CLI: `~/.local/bin/renault-api`

| Command | Status | Notes |
|---|---|---|
| `renault-api --json status` | ✅ | Returns `battery-status` with `timestamp`, `batteryLevel`, `chargingRemainingTime` |
| `renault-api charge sessions --from DATE --to DATE` | ✅ | BMS-recorded sessions with start/end SOC and kWh. **Primary data source for rate calibration.** |
| `renault-api charge stop` | ⚠️ | Model A4E1VE undocumented; may fail if not actively charging |
| `renault-api charge mode` | ❌ | Access forbidden |
| `renault-api charge schedule show/set` | ❌/⚠️ | show forbidden; set exists but is time+duration only, no SOC target |

**`chargeDuration` field display note:** the tabulated CLI output shows this in a misleading format.
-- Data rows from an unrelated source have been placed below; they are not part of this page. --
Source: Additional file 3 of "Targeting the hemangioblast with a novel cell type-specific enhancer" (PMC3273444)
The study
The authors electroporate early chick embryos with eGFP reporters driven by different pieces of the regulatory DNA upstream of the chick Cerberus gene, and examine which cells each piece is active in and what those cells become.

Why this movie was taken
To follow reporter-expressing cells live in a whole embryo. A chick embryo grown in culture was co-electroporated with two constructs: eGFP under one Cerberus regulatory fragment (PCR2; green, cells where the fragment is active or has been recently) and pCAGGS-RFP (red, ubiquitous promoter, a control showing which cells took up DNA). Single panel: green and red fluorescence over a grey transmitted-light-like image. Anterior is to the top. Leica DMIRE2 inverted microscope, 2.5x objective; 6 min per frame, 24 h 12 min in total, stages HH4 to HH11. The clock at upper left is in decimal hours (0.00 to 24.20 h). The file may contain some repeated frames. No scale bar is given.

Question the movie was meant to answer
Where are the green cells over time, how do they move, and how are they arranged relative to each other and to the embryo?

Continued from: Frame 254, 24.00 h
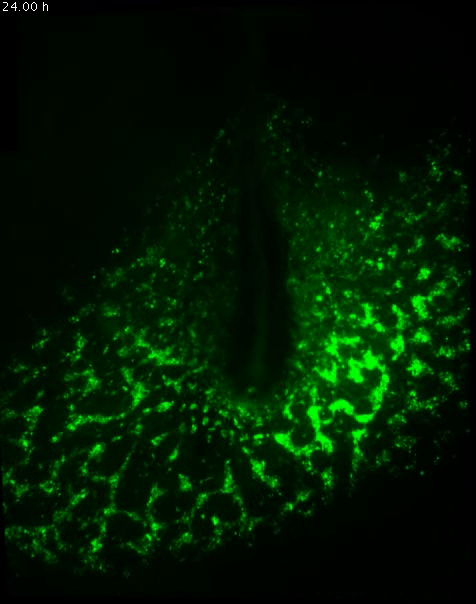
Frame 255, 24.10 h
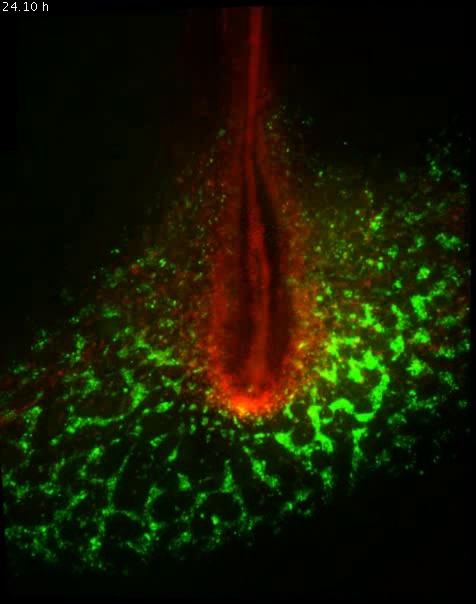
The PCR2-active meshwork does not rearrange in these six minutes, but RFP, displayed again, shows which tissues took up DNA. Its sudden appearance is a display change, not new expression. A smooth RFP-marked cord runs along the axis, probably notochord or overlying neural midline left by the regressing node, and contains almost no eGFP. Poor DNA uptake, which I left open at 8.70 h, therefore cannot explain the silence of this cord. PCR2 is probably inactive there, as in the RFP-rich, eGFP-poor anterior tissue seen early on. The strips beside the cord, probably still-open neural plate, keep mostly half to two-thirds of its RFP, more than the eGFP-rich outer mesh does. Their lack of eGFP therefore also points to inactive PCR2, although blurred light from the cord may add to their RFP.

RFP is strongest at the axis's caudal end, probably the remaining node and streak, where some eGFP overlaps it. The flanking tissue mixes RFP with fine eGFP points, whereas the outer cords show strong eGFP but little RFP. Those mesh cells probably drive PCR2 strongly or have diluted their RFP, though bright eGFP could mask it.

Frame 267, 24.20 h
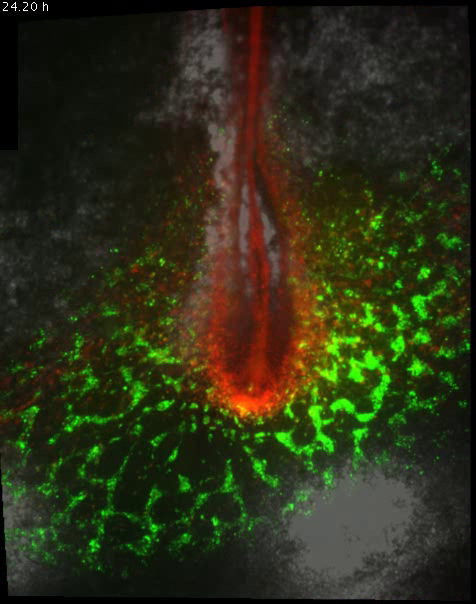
The PCR2-active meshwork does not measurably rearrange over these last six minutes: cords, rings and the separate cells behind the axis match one to one, and RFP keeps its pattern. The returning grey layer adds anatomy, not an event. The embryo's elongated axis follows the RFP-marked cord, with paired pale slivers beside it that may outline neural plate or folds. The strips in the corridor therefore probably contain axial tissue that took up DNA but does not drive PCR2.

PCR2-active cells end up flanking and behind this axis, from fine scattered points near it to coarse cords farther out. A few marginal clumps overlap the edge of a pale posterior region, perhaps area opaca, but the saturated grey image cannot confirm that. Across the movie, PCR2-active cells spread outward from the posterior embryo and assembled largely in place. Extraembryonic, blood- and vessel-forming mesoderm is the likeliest identity: related Hb reporter cells express VEGFR2 at HH5 (PMC5850097), and in the companion movie PCR2-eGFP cells fill blood islands. In this embryo no lineage marker, lumen or flow shows it.

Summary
The chick embryo gastrulates and extends its axis while PCR2-active cells spread from its posterior half and assemble into a network. At 0 h, eGFP is barely detectable. By 1.9 h, over a hundred posterior cells express it, while the RFP-rich tissue anterior to them stays nearly silent. By 5.2 h, many more cells form a U with two forward wings, probably ingressed mesoderm leaving the streak; the wings lengthen at first mainly as new cells light up ahead of older ones. From 5 to 9 h, the field lengthens as the dense central patch, probably streak or node-region tissue, moves posteriorly; from 9 to 12 h, it widens by a third and lengthens by a quarter, so migration and embryo expansion both likely contribute. From about 13 h, cells clump nearly in place, linking into cords and rings by 15.8 h and a meshwork by 17.3–19.4 h. From 19 to 24 h, cords sharpen, gaps enlarge, some links part and the field lengthens by about a tenth. Blood- and vessel-forming mesoderm is likely, since a related reporter marks VEGFR2-positive cells at HH5 (PMC5850097) and PCR2-eGFP marks blood islands in a companion movie, but this embryo carries no lineage marker. Stable eGFP records past as well as current PCR2 activity.

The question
Partly answered. Position and arrangement are clear: PCR2-active cells begin scattered in the posterior area pellucida (1.90–2.00 h), form a U around an eGFP-poor anterior midline (5.20 h), then flank and lie behind the axis as clumps, cords and rings (15.80–24.20 h). At 24.10–24.20 h, the RFP-marked axial cord and the strips beside it have almost no eGFP, so missing DNA is unlikely to explain their silence. Movement is only partly resolved: the population spreads outward early, then mostly links up in place while the sheet is stretched, first sideways (17.8–21.3 h), then along the axis (19.4–24.0 h). Drift, rotation and image alignment obscure individual paths. Germ layer, cell identity and current enhancer activity are not shown.

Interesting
First, PCR2 activity differs from known Cerberus expression in hypoblast and anterior mesendoderm. The isolated fragment may lack repressor sites. The posterior bias is clear and agrees with other embryos carrying a related reporter (PMC5850097); the cause is a guess. Compare eGFP RNA with Cerberus in situ hybridisation, and add neighbouring fragments.

Second, outer cells join cords, while finely scattered cells near the axis and many rounded cells behind it stay mostly separate through 24 h. They could differ in germ layer, fate or time of ingression; in other chick embryos the related enhancer is also active in lateral plate mesoderm inside the embryo, and blood islands near the body form only endothelium (PMC7717972). The difference is fairly certain, its cause unknown. Section embryos and stain for endothelial, blood and endoderm markers; photoconvert early and late ingressing cells.

Third, several gaps enlarge more than the surrounding tissue stretches (19.4–21.3 h), then some links part. This could be vascular remodelling by fusing spaces, as plexus gaps come and go in quail embryos (PMC2939056), or tension tearing weak joints; confidence is moderate because dimming can hide links. Image at higher magnification with a membrane or endothelial reporter, release tension by cutting, and block VEGF signalling.

Always compute duration from `chargeStartDate` - `chargeEndDate` timestamps instead.

## `get_ev_battery.py` — two modes

**Poll mode (default):**
- Calls `renault-api --json status`, extracts raw `batteryLevel` and `timestamp`
- Updates `input_number.ev_real_battery` with the **raw API value** (no projection)
- Logs to VM: `ev_charging` measurement with `battery_api_pct`, `api_age_seconds`, `target_pct`, `api_timestamp_unix`

**Sync mode (`--sync-sessions`):**
- Calls `renault-api charge sessions --from <60 days ago> --to <today>`
- Parses tabulated output: timestamps, start/end SOC%, energy kWh. Duration is always computed from `chargeStartDate`–`chargeEndDate` (the `chargeDuration` field has display issues).
- Fits the two-zone model via chronological EMA starting from neutral seeds (3.0, 6.0):
  - Sessions entirely ≤80%: directly update `mpp_below`
  - Sessions crossing 80%: split time using current `mpp_below`, derive `mpp_above` from the above-80% portion
  - Sessions entirely ≥80%: directly update `mpp_above`
- Discards sessions with `delta_pct < 3` or `duration < 2 min` as noise
- Updates `input_number.ev_min_per_pct_below_80` and `input_number.ev_min_per_pct_above_80`
- Updates `input_number.ev_charging_power_kw` (implied kW from mpp_below, for display)
- Logs to VM: `ev_session` measurement with start/end %, duration, energy, rate, and new mpp values

**Note on crossing sessions with tiny above-80 range (e.g. 72→81%):** the 1% above 80% amplifies timing noise into large mpp estimates. These sessions are processed but have low signal for mpp_above. Sessions with pct_above ≥ 5% are more reliable.

## VictoriaMetrics data

VM at `http://127.0.0.1:8428`. Written by `get_ev_battery.py` via InfluxDB line protocol.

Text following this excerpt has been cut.